JADE JACKSON and AUBRIE SELLERS Two solo Los Angeles-based rock composers decided to write together during the quarantine and emerged as a duo. His video set for SXSW, with a partially masked backing band, was his first public performance. They leaned towards electric rhythms of southern rock, shared modal harmonies and introduced a new waltz about a year without shows: “I want to go back to how it was before we had distance between us,” sang Jackson.

MILLENNIUM PARADE Live Nation Japan sent a concert-scale production to SXSW with the melancholy synth-pop group DAN, the cheerfully arrogant rapper Awich (surrounded by dancers) and the large-scale overhead of Millennium Parade, a great band led by Daiki Tsuneta with two drummers, many computers and keyboards and several leading singers, men and women. He returned to the hectic R&B of Earth, Wind & Fire, added sound weight from the past few days and occasional rap, and surrounded himself with a flurry of videos that transformed him into a future “Blade Runner” / anime scenario. In “2992”, between a blunt bass line and a vibrant orchestral arrangement, Ermhoi sang: “In this life we ​​live in, everyone feels confused” – confused, perhaps, but excited.

HARU NEMURI Japanese composer Haru Nemuri started his set, which looked like a video of a shot, as if it were going to be smooth and transparent.

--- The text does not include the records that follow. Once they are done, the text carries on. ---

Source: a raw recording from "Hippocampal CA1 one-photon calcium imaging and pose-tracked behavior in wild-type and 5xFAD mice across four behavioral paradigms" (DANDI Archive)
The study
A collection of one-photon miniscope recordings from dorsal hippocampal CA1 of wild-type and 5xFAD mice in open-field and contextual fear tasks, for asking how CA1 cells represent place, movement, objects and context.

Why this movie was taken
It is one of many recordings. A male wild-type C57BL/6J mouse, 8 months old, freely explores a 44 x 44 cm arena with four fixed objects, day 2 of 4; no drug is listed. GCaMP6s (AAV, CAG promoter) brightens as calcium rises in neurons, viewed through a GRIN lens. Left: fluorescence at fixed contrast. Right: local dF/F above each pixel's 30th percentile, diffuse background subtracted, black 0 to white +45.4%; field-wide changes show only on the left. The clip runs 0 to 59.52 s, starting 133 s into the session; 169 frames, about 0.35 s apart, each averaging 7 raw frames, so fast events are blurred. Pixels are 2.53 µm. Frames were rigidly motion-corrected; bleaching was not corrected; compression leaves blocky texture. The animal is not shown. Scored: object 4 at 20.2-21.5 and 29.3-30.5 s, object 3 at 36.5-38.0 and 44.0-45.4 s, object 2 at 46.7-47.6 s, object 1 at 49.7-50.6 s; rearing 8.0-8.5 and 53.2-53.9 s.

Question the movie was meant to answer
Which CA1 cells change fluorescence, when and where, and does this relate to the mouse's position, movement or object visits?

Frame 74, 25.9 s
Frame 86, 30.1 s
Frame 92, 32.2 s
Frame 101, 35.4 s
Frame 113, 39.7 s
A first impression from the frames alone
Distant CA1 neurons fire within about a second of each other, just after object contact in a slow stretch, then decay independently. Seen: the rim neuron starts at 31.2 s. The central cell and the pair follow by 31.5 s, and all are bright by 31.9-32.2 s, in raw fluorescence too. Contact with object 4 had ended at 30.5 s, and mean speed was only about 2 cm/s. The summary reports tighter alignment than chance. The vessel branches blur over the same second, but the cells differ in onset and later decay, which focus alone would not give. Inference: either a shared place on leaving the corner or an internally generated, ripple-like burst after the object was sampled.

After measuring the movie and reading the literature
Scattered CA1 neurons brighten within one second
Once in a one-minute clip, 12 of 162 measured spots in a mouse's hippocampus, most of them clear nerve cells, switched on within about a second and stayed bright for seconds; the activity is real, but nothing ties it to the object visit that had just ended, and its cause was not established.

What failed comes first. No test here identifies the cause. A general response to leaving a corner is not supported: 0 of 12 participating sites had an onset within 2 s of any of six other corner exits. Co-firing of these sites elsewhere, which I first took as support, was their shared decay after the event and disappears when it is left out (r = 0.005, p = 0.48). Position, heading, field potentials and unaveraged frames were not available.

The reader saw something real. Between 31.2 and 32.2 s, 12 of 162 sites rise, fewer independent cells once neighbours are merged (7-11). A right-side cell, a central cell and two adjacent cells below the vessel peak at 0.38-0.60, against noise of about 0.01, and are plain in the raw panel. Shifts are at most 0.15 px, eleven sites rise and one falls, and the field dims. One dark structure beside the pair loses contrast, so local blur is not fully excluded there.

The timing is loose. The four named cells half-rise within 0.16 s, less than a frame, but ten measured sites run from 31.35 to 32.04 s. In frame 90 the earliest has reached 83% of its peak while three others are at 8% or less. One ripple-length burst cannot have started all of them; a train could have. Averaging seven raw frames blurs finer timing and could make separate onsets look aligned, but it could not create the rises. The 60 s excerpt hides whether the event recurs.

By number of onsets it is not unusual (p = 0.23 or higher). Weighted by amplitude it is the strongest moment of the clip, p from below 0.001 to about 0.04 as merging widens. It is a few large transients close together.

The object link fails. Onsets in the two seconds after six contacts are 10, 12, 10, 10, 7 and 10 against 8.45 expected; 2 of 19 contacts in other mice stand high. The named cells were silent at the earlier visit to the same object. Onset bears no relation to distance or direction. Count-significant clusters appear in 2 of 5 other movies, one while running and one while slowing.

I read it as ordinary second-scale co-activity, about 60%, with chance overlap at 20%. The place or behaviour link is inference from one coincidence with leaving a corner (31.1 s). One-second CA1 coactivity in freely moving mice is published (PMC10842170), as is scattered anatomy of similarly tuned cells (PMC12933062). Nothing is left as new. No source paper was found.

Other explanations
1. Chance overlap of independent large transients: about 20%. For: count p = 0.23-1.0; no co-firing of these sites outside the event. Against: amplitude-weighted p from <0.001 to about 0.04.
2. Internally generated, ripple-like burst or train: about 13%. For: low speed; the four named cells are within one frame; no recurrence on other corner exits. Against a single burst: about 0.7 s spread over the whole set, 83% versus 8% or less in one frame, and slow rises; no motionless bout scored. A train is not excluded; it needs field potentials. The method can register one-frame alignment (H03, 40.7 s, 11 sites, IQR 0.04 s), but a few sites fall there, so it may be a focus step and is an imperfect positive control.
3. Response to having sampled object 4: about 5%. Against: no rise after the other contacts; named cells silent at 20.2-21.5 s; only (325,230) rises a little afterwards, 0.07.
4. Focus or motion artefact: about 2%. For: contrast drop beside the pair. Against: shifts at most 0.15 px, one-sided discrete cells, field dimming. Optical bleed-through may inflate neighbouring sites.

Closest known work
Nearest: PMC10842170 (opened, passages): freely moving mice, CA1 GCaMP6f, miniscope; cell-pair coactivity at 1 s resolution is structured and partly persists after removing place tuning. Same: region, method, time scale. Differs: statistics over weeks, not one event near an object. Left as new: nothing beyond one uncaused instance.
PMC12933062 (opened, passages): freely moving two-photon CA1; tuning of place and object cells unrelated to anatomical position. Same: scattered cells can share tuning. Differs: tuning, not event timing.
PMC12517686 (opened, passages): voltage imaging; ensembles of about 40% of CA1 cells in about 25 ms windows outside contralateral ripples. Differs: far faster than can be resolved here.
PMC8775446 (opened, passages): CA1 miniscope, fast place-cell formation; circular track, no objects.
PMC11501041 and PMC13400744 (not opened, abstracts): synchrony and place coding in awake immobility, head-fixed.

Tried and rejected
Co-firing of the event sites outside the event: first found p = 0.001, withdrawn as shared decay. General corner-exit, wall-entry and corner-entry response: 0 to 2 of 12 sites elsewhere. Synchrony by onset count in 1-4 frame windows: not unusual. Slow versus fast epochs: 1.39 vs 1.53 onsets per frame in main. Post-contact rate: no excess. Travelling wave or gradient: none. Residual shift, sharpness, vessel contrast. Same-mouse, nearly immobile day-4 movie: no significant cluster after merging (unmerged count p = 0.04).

She was alone in a room and was almost whispering in a chorus of female voices, with notes by Björk and Meredith Monk. But when she suddenly opened a door and ran up the stairs to a roof, hard rock guitars and a drum beat exploded, and her voice turned into a scream. Her next song was a shouted rap-rock called “BANG” and, after a breathless speech about wanting her song to “create something precious on this planet”, she was spinning and beating at high speed over a rampant beat and organ chords dense; the song title, and chorus, was “Riot”.

ONIPA Based in Sheffield, England, Onipa was inspired by music from across Africa. Onipa means “human” in Akan, a language from Ghana, and his music has roots in Ghana, Congo, Senegal, South Africa, Nigeria, Zimbabwe and Algeria, along with hints of the African diaspora. The lyrics were in English, while the grooves were mergers that put momentum first.